My own experience patching other people's software (to say nothing of receiving patches) is…checkered. It definitely elicited a sort of tacit diplomatic protocol that I now try to follow. Fixing another person's code, after all, can be a potentially costly proposition. With the time it takes to learn its idiosyncrasies, conform to the maintainer's style and other stipulations, and engage in copious correspondence on top of the essential work itself, the risk remains that your effort goes nowhere—or at least nowhere in time to be useful. On the receiving end, you have to deal with people showing up cold with a patch that significantly alters your editorial direction, with the earnest expectation that you're going to go ahead and rubber-stamp it. Today.

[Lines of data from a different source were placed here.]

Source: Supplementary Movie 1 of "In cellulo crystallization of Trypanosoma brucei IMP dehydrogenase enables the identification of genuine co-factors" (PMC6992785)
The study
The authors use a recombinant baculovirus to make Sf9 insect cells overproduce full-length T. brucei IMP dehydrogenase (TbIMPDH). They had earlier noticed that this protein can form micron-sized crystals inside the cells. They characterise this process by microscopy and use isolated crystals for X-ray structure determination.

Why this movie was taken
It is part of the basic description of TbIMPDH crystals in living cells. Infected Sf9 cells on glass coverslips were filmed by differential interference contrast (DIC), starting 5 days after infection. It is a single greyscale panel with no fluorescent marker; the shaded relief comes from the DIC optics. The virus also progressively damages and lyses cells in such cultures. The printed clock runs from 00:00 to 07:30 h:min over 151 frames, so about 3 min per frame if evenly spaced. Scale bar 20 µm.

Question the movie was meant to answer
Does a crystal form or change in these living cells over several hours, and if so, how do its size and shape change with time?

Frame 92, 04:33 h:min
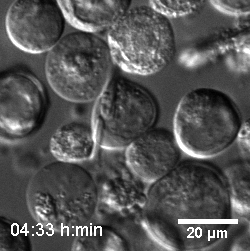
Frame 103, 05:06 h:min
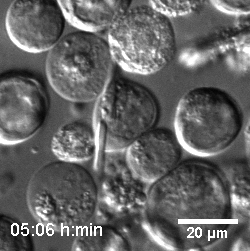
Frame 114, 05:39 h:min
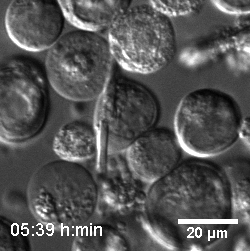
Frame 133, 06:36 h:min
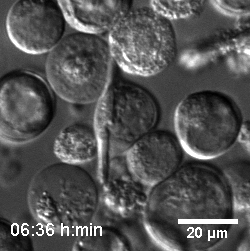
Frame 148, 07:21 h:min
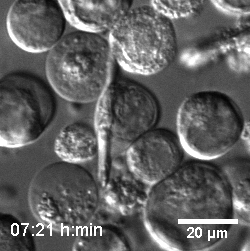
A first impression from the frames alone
The rod's inner end travels outward with its tip: possibly two overlapping needles moving apart, not one needle growing at both ends. Seen: the lower rod has a distinct, rather blunt inner end inside the cell (clearest at 05:33-06:12, with a dark dot beside it at about 05:39-05:45). By the running notes this end shifted in the same direction as the lower tip in successive intervals, while the upper process crept the other way. The rod and the upper furrow are offset sideways by about 3 µm. Inference: if one lattice grew only at its ends, internal landmarks should stay roughly still. Two side-by-side needles pushing each other apart, or a stepped crystal whose thicker layer has a moving edge, would both give a travelling inner end. If so, some of the tip advance is transport and not assembly. A change of tilt or focus could mimic part of this.

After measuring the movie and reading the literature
Inner end of crystal rod creeps outward
In one filmed insect cell, the visible inner end of a protein-crystal rod moved about 3 µm in the same direction as its growing tip, but the rod between them moved less and less evenly, so the film shows neither two needles sliding apart nor how much of the tip's advance is transport.

The test that would settle this, depth or lattice mapping through the offset, cannot be run: the movie is a single DIC plane. A second test, whether the rod body travels with its inner end, came out mixed to negative. What follows concerns one crystal in one cell.

The paper draws one bar over this growing spindle, 38 µm and later 52 µm, and calls it one crystal. The first reader saw the inner end of the lower rod move outward and suspected two needles parting.

The motion is there. After correcting drift and a 2.8 px jump with six neighbouring objects, the inner end moves about 10 px, roughly 3 µm, towards the lower tip between frames 93 and 151. Nine of nine start positions agree on 8-10 px, and an edge estimator gives 13. The cell's interior moves 3-4 px, so the net shift is nearer 2 µm. The tip meanwhile advances 28-31 px.

The mechanism is not shown. If an upper needle were leaving, its inner features should rise. Neither of the two that could be followed does: the furrow's end moves down 6 px and the granules above the rod move down 10 px. Only the far upper front rises, by about 9 px, and that is a contact point standing in for a tip. The sideways offset shrinks with time.

Nor does the rod behave as a stiff bar carried along. Seven windows on its body move 2-7 px, median 4, while its inner end moves nearly 8 over the same frames. These windows have little texture and some include the cell's fixed lower edge, so the result weakens transport without excluding it. It leaves room for a receding thick layer, or for cytoplasm and focus changing over a crystal that continues unseen.

I still favour one needle, perhaps stepped, growing at both ends and partly shifted downward, at about 40%. Optical or shape effects and a moving edge each have over 20%; two needles about 15%.

Other movies do not settle it. In Movie 3 the left tip moves 11-12 µm along the axis and features behind it follow, but by amounts falling from about 50 to 5 px, which is not rigid shift. Movies 2 and 4 offer no usable landmark.

The paper reports growth, rotation and breakage, and marks degraded middles, but not this shift; nor do the passages read in two follow-ups. What remains is a small caution: tip advance against the coverslip need not equal growth at that end.

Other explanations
1. Optical or shape effect: tilt, focus, cytoplasm and granules receding over a crystal that continues above (about 23%). FOR: granules move in step with the inner end; cell interior moves 3-4 px; rod swings 3-4 px; rod body does not keep pace. AGAINST: persists 2.9 h; two templates and an edge detector agree.
2. Moving edge of a thicker layer, or erosion of the middle, on a nearly still lattice (about 22%). FOR: rod-body windows move less than the edge; Movie 3 and Supplementary Fig. 1a show thick ends, a thinner middle and authors' 'apparent degradation'. AGAINST: granules above move with the edge; rod width does not fall (8 to 9 px peak-to-trough).
3. Two needles moving apart (about 15%). FOR: blunt inner end and 4 µm offset early; one to five visible crystals per cell. AGAINST: 0 of 2 inner landmarks of the upper part moved up (furrow end, granules); offset shrinks; authors draw one 52 µm bar.
4. Stage drift alone: excluded by registration.

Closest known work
Nearest, opened: PMC6992785 (source): same cell; reports elongation, rotation, breakage and degradation, all extension taken as growth of one crystal. Left as new: only that the rod's inner end shifts about 3 µm in this one cell, cause unknown. PMC10894269 (opened): square-based IMPDH needles in High Five cells, size as a balance of growth and degradation; no landmark tracking in passages read. PMC11961387 (opened): protocol; no growth kinematics in passages read. One recalled paper on real-time crystallisation in living cells was not in the open collection: untested.

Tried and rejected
Phase-correlation registration missed the 2.8 px jump; tracks made from it are superseded. Axis-following tip threshold stopped at the basal edge before frame 99; replaced by a check. Movie 3 template tracking slid off the tip; the eye-read 'about 50 px for several landmarks' was replaced by windowed correlation, which showed unequal shifts, so Movie 3 no longer counts as a repeat. Rigid transport of the rod was tested in 7 body windows and not supported as uniform. The dark dot was rejected as a rod landmark. Searches found no report of needles sliding in cells.

As a patch-submitter, I now probe ahead to the maintainer to see how amenable they are. I also do some recon to see how active they are in their software project: if my patch is in your next release and you don't release for several months, it's worth much less to me. GitHub has provided a reasonably tidy venue for this activity, and the more relaxed and neutral-sounding term issue (certainly not unique to GitHub) is less adversarial than bug or defect.

There is an art to filing a bug report. When the issue in question is in fact a genuine defect, the argument to fix it is already manifest. What you concentrate on instead in your report are your observations of the defective behaviour and the steps to replicate them, along with what you believe the expected behaviour should be. Bonus points if all this is directly executable by machine. Bug reports of this kind are costly to prepare, as the implication is the maintainer will be the one fixing the code. Proposals for strictly additive changes to system behaviour (which many call feature requests, but I prefer to focus on behaviour rather than features) are generally speculative, and so what you're proposing is usually that you will attach new behaviour to another person's product, which they will go on to maintain. Here the focus in correspondence is less on what the artifact should do, but why it should do it, and is generally more of an ongoing conversation, than a highly front-loaded, transactional missive. In other words, you approach a patch proposal with more conviviality and less formality than a bug report.

I guess I'm thinking about all this because I'm trying to transit attitudinally from treating open-source projects—at least this one in particular—as incidental offgassing, and more of a deliberate product with a clear vision of a user who is somebody other than me. Most, if not all open-source projects begin life as an attempt to scratch one's own personal itch—Intertwingler certainly did. dry-rb evidently did as well. If Type::Tiny did too, which is likely, it managed to transcend this state, and became the premiere data validator for Perl. I have the added wrinkle that I'm not actually trying to make the premiere anything—Web framework or CMS or whatever—for Ruby: I'm trying to create a reference implementation that enumerates a bill of materials for a dense hypermedia system, and Ruby happens to be the most convenient language at the moment in which to write it. This means it has to be legible on multiple levels, from end users, to those who would port the paradigm to other programming languages.